• [Problem description]
If a line of the entries below includes the word "microtubules", it counts; state the total and nothing further.

• [Record extracts]

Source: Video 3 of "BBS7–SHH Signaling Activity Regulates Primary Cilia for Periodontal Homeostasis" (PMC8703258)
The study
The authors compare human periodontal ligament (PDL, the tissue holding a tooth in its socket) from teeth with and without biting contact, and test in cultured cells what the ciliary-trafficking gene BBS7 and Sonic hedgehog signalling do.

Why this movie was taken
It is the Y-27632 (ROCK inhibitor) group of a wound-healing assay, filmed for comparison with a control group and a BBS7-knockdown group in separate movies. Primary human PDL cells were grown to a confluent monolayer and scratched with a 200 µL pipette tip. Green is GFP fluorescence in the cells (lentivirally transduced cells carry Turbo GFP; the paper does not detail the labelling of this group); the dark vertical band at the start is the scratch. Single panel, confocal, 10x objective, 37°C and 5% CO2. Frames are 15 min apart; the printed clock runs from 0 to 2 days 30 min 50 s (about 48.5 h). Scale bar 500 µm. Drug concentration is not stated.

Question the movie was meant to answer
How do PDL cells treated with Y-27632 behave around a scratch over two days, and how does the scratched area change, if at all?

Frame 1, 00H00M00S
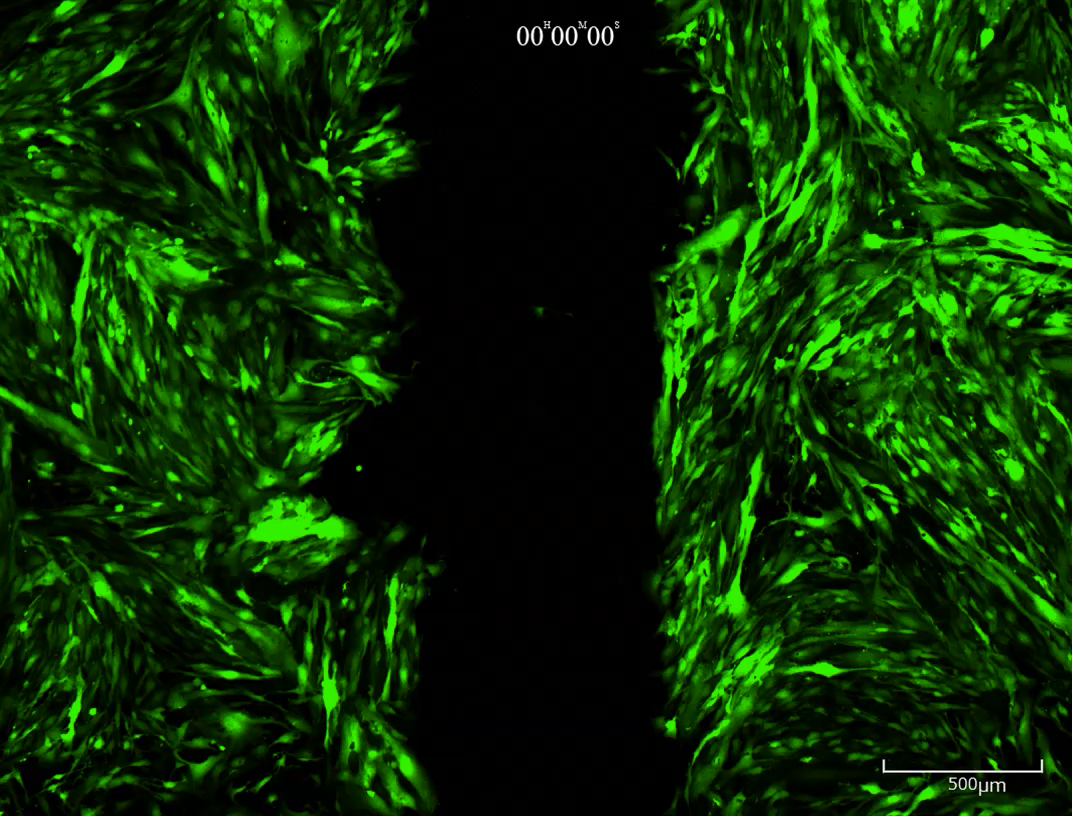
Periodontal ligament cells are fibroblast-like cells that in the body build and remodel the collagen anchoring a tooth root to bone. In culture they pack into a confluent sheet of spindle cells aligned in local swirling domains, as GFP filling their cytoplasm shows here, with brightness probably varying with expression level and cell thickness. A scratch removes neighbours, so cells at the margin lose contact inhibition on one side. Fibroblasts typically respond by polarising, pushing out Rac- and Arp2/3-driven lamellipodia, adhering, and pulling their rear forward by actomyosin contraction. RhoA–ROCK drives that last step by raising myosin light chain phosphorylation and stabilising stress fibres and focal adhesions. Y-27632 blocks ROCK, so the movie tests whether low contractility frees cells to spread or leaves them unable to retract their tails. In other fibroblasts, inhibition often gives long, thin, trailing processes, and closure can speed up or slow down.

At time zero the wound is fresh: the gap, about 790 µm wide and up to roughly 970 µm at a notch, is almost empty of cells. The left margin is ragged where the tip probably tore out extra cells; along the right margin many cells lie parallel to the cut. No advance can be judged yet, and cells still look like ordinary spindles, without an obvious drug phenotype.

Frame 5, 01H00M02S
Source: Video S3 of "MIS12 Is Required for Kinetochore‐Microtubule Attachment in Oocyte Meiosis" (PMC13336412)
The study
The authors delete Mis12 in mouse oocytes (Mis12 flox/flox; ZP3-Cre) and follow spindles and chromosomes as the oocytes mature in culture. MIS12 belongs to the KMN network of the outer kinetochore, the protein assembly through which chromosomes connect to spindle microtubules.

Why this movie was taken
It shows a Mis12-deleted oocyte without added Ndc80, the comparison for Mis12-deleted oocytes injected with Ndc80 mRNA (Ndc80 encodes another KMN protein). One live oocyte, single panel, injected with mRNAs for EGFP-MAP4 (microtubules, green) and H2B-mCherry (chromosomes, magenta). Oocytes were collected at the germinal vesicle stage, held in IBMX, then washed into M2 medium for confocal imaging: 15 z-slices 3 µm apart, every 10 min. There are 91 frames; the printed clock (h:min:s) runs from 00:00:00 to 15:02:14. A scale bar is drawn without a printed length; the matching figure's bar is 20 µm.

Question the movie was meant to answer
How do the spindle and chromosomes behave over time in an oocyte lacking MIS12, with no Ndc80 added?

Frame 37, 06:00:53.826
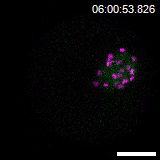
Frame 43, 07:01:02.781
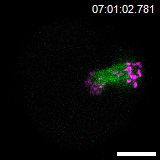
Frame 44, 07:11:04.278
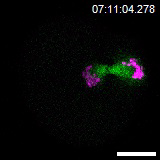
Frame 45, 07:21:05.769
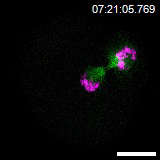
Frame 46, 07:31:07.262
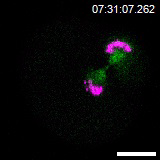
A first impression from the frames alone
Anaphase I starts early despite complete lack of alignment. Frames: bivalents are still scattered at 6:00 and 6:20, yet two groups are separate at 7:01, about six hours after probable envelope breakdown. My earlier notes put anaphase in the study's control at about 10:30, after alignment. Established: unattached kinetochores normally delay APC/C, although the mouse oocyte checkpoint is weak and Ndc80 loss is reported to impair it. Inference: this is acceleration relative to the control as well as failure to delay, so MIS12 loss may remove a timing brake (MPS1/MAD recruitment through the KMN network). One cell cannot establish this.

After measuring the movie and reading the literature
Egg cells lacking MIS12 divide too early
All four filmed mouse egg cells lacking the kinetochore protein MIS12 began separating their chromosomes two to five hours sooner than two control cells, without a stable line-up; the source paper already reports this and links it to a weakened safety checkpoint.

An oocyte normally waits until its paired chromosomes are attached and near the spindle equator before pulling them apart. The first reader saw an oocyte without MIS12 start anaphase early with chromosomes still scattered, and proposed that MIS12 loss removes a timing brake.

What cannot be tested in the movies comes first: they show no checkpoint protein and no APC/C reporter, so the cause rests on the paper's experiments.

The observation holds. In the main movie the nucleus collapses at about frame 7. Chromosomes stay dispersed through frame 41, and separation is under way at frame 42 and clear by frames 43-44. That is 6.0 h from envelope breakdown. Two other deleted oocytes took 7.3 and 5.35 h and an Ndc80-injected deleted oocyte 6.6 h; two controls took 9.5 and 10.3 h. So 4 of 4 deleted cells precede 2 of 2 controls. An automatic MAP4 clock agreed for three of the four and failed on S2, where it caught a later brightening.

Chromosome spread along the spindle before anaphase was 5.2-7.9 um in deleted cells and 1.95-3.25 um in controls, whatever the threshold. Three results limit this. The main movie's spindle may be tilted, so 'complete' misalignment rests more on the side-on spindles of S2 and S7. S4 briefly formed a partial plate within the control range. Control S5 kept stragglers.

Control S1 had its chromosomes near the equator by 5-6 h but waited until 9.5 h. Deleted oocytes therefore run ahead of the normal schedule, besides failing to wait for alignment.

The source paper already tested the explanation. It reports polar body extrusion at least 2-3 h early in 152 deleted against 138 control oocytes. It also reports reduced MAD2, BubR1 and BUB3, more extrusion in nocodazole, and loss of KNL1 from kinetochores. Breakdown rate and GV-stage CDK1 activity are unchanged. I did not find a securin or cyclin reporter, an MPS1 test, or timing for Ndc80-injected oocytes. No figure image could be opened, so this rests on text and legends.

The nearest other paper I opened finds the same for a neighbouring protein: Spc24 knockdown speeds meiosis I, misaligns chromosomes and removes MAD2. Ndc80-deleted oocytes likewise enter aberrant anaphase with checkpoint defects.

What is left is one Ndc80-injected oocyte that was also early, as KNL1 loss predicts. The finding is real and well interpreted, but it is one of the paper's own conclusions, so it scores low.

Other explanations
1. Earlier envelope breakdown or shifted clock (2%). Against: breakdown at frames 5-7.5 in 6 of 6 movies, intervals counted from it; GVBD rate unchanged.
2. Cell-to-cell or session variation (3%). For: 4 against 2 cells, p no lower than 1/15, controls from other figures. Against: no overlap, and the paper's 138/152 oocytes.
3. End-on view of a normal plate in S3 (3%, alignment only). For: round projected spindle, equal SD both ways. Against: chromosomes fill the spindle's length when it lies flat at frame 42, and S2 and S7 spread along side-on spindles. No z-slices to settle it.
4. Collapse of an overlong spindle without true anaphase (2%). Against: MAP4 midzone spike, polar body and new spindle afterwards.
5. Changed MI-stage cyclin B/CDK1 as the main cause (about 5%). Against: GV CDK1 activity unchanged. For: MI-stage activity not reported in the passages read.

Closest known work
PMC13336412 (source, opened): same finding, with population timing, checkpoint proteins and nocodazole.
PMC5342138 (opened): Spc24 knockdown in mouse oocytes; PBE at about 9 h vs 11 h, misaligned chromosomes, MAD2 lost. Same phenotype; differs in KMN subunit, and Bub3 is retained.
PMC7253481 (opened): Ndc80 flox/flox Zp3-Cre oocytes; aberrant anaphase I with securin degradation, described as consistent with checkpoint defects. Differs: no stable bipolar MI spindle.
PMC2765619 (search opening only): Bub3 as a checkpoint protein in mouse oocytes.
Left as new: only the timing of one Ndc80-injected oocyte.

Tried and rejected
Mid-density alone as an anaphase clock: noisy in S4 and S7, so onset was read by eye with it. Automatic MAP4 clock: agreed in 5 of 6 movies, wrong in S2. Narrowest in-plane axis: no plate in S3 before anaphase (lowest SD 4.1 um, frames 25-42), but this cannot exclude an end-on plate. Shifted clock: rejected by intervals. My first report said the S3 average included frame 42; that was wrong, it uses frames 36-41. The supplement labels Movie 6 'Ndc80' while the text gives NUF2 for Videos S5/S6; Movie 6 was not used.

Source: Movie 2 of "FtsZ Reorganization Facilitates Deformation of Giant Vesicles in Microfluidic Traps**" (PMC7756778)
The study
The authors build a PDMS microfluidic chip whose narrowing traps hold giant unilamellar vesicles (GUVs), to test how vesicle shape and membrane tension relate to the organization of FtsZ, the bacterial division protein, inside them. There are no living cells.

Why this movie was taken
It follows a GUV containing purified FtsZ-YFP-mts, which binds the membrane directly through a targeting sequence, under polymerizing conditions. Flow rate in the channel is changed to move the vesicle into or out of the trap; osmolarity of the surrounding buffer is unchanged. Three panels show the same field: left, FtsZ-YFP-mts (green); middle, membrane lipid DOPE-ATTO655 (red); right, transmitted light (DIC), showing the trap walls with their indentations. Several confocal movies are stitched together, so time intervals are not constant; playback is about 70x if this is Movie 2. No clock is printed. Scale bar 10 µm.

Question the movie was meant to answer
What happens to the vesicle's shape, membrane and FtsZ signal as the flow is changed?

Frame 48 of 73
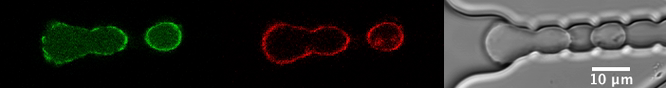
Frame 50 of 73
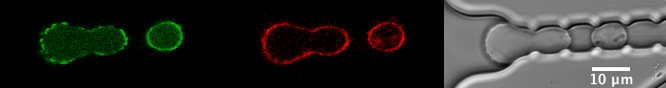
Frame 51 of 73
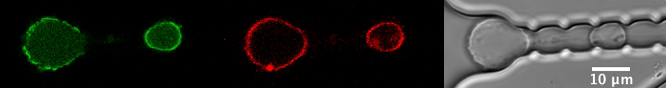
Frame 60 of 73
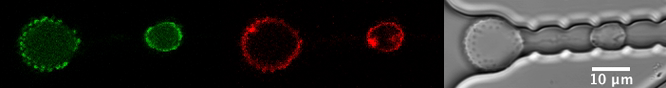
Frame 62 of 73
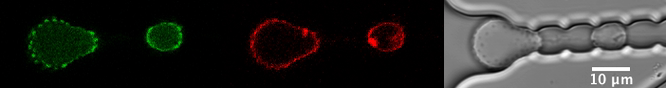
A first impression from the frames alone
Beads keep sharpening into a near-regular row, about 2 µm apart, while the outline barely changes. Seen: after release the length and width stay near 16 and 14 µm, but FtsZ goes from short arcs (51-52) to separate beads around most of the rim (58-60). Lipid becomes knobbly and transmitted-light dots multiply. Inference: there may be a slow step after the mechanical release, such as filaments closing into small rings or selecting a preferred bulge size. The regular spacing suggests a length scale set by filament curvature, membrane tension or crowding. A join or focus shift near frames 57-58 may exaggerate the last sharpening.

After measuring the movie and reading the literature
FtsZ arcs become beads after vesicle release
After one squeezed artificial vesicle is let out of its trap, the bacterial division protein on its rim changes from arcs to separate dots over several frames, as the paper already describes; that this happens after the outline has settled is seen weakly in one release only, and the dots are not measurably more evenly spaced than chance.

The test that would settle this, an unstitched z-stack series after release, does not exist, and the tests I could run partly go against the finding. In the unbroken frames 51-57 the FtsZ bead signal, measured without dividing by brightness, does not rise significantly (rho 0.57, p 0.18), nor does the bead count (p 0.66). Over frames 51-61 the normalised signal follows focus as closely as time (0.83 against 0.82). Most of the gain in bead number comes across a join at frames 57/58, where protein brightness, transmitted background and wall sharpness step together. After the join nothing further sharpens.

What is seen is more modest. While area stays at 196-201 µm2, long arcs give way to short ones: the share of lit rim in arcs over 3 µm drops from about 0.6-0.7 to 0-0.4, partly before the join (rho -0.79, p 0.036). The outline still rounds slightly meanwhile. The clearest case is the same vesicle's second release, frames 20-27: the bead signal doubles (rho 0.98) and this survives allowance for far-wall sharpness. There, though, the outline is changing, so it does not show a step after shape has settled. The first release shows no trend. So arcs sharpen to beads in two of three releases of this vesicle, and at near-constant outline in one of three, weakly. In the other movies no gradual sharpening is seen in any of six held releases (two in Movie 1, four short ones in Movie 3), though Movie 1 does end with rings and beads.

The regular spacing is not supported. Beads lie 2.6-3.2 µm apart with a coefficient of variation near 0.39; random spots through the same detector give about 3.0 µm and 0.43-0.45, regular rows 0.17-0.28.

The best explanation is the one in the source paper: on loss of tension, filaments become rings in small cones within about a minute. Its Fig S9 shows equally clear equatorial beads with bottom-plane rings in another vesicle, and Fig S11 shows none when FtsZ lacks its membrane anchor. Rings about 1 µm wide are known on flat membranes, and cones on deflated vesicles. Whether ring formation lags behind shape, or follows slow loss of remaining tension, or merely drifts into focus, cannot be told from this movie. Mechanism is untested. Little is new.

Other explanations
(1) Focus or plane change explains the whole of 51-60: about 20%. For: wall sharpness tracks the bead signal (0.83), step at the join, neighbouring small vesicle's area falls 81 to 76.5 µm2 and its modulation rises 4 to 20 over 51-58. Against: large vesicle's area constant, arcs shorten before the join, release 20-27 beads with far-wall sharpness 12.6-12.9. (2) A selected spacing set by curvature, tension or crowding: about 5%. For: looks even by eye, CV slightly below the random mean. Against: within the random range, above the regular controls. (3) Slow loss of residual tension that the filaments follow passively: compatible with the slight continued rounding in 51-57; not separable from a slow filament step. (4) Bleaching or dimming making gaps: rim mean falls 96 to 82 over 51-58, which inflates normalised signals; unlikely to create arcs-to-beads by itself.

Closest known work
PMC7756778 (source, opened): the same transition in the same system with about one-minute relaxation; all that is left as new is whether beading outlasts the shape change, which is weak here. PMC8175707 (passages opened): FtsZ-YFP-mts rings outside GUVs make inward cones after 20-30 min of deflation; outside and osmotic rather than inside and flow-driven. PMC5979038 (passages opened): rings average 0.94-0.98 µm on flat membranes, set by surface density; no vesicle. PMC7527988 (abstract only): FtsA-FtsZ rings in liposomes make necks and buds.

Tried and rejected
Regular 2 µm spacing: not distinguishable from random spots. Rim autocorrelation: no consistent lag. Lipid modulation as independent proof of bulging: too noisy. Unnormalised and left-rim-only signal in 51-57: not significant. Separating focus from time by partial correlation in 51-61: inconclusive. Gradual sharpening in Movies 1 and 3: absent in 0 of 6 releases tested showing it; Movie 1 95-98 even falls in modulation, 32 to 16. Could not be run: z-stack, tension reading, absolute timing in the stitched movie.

• [Solution]
2